### WHAT TO PRODUCE:
Among the lines of the records below, count those with the word "breaking". Reply with that number alone.

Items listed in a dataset
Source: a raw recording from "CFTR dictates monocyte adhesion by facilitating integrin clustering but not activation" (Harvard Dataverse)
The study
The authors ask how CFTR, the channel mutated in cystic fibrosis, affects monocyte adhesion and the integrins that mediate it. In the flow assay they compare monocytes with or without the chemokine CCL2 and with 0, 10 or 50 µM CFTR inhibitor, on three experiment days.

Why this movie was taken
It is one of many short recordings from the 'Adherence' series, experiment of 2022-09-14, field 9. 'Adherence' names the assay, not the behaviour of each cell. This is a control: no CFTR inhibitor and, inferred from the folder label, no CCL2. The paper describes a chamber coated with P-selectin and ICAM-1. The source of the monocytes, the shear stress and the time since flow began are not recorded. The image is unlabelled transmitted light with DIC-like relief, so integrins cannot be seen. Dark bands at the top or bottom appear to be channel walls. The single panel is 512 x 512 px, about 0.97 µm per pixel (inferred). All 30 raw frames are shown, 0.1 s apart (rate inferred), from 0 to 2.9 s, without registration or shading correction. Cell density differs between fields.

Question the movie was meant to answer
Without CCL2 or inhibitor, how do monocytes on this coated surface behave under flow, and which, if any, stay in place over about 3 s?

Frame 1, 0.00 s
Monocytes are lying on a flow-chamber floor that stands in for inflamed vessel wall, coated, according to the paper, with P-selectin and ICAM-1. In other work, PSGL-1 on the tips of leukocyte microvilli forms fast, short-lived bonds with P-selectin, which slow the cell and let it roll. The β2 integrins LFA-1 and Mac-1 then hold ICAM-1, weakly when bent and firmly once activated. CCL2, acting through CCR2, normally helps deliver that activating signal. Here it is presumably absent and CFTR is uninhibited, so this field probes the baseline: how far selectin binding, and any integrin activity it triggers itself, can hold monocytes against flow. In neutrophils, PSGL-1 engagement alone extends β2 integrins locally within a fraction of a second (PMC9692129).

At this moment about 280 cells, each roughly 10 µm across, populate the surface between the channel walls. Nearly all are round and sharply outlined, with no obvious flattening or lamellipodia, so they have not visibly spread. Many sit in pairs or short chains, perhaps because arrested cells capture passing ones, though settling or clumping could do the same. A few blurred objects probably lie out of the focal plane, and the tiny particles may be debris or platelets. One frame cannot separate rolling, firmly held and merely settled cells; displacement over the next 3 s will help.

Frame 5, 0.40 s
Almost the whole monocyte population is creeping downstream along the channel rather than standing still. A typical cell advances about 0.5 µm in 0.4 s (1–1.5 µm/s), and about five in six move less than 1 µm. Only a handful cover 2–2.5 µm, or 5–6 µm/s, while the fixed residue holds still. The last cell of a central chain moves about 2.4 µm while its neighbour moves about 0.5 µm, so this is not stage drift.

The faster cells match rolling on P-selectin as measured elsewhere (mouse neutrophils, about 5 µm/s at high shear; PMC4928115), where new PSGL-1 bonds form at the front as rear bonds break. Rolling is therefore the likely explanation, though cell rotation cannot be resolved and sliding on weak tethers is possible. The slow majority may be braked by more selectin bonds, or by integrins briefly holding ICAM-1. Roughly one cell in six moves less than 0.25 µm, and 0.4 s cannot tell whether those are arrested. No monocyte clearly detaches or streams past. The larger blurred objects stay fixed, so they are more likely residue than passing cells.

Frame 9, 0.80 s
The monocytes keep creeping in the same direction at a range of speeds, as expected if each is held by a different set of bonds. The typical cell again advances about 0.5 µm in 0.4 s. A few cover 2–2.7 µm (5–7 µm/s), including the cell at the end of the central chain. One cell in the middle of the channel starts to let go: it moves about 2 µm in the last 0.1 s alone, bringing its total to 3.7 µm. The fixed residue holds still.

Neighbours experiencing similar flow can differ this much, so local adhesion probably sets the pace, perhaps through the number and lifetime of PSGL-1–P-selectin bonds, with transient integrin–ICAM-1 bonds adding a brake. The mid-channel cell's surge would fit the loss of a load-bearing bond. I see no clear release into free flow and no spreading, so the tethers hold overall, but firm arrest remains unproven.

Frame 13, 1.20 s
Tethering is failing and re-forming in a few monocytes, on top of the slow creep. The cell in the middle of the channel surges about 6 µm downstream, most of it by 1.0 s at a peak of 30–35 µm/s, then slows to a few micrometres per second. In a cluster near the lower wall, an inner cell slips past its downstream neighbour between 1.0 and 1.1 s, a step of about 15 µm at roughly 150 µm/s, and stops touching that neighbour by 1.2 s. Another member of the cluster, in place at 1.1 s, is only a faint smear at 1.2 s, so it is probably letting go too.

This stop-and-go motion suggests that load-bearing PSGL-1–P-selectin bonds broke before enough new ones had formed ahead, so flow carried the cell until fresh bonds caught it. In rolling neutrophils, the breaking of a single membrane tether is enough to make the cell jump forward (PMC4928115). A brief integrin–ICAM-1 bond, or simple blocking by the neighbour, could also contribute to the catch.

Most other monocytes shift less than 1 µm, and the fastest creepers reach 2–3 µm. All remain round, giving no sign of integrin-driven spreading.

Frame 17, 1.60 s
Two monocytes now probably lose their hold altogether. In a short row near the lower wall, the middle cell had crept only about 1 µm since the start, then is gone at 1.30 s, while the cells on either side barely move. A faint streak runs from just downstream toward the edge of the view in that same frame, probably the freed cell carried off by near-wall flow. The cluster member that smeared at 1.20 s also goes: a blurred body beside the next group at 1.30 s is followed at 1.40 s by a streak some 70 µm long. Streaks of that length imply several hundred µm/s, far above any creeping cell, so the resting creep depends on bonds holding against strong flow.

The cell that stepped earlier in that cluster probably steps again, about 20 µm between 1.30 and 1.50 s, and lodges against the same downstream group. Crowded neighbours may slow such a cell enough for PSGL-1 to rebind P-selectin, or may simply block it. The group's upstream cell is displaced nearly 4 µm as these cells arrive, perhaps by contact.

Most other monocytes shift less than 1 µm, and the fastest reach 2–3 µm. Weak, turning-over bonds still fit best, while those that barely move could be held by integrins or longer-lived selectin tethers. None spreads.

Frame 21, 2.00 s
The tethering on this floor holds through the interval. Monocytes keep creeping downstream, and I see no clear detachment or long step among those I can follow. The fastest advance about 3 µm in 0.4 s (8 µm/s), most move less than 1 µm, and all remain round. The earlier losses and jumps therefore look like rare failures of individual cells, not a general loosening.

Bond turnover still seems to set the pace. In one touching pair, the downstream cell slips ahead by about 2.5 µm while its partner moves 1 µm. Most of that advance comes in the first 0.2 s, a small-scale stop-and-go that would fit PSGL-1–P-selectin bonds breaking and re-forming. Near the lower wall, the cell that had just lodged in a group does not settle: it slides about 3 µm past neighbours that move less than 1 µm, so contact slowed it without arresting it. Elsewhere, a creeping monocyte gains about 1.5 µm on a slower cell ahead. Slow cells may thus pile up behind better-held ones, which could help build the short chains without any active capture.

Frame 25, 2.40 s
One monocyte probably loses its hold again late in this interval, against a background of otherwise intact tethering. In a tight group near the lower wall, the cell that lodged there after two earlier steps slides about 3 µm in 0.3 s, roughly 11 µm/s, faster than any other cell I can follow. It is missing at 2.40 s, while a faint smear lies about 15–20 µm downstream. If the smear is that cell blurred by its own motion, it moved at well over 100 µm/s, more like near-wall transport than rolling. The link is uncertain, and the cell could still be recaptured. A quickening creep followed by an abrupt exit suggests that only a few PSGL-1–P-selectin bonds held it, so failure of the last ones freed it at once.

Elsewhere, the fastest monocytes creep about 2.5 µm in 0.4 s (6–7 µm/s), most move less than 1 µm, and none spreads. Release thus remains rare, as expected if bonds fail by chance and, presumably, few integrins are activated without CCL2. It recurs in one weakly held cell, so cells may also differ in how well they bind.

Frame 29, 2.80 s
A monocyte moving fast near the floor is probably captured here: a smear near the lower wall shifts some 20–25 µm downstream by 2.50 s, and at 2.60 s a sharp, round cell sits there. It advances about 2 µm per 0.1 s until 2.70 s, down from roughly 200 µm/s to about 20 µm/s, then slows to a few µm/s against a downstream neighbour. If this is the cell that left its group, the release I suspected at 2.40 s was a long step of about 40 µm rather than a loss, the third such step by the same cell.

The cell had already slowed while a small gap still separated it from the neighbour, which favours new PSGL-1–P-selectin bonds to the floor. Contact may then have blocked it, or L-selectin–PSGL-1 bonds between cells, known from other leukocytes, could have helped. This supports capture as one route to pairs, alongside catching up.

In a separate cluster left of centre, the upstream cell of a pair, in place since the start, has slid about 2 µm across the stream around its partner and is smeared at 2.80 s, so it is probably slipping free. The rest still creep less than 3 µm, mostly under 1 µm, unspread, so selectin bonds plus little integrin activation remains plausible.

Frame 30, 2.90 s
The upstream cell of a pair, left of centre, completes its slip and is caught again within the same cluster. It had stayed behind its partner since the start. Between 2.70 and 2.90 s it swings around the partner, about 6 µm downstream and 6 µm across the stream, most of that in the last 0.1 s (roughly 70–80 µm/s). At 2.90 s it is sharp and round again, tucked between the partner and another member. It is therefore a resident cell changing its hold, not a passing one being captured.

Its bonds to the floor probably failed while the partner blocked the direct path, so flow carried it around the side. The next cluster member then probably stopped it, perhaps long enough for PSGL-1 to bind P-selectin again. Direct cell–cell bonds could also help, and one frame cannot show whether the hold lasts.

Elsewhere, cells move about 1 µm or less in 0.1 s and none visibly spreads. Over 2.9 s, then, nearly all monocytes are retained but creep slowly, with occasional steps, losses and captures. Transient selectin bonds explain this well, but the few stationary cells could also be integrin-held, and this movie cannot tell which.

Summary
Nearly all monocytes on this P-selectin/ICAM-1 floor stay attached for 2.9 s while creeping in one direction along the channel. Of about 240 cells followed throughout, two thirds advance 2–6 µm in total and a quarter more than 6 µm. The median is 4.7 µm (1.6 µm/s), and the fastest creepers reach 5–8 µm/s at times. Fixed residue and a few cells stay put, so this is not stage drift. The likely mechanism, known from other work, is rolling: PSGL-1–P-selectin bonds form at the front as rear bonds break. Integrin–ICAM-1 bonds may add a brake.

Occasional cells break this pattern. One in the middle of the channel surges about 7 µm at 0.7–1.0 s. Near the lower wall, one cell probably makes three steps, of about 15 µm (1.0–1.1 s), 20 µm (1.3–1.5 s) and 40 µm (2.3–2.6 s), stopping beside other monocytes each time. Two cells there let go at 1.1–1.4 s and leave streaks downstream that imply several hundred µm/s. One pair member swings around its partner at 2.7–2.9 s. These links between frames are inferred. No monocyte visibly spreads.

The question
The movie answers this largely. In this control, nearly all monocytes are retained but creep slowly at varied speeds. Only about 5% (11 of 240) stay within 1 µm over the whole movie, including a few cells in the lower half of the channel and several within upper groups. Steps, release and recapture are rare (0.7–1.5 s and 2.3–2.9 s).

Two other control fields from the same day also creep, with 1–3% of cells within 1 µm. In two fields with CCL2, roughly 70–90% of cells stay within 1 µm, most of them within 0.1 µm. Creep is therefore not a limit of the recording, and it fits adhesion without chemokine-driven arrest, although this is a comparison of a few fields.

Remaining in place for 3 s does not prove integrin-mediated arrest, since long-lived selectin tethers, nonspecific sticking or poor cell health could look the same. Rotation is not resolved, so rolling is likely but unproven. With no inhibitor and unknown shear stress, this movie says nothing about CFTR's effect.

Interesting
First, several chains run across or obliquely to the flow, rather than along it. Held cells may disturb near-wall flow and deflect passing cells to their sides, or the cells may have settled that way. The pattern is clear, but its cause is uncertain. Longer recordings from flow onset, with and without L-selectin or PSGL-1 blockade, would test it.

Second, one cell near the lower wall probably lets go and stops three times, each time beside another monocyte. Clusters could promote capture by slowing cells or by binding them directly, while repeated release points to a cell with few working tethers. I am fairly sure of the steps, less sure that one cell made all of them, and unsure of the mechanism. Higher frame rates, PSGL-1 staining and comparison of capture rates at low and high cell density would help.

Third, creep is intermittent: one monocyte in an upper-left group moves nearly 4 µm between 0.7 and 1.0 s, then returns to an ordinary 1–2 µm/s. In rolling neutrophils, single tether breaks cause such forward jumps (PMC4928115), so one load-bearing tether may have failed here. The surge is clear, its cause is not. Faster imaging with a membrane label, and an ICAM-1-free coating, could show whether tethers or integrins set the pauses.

### WRITTEN RESPONSE:
2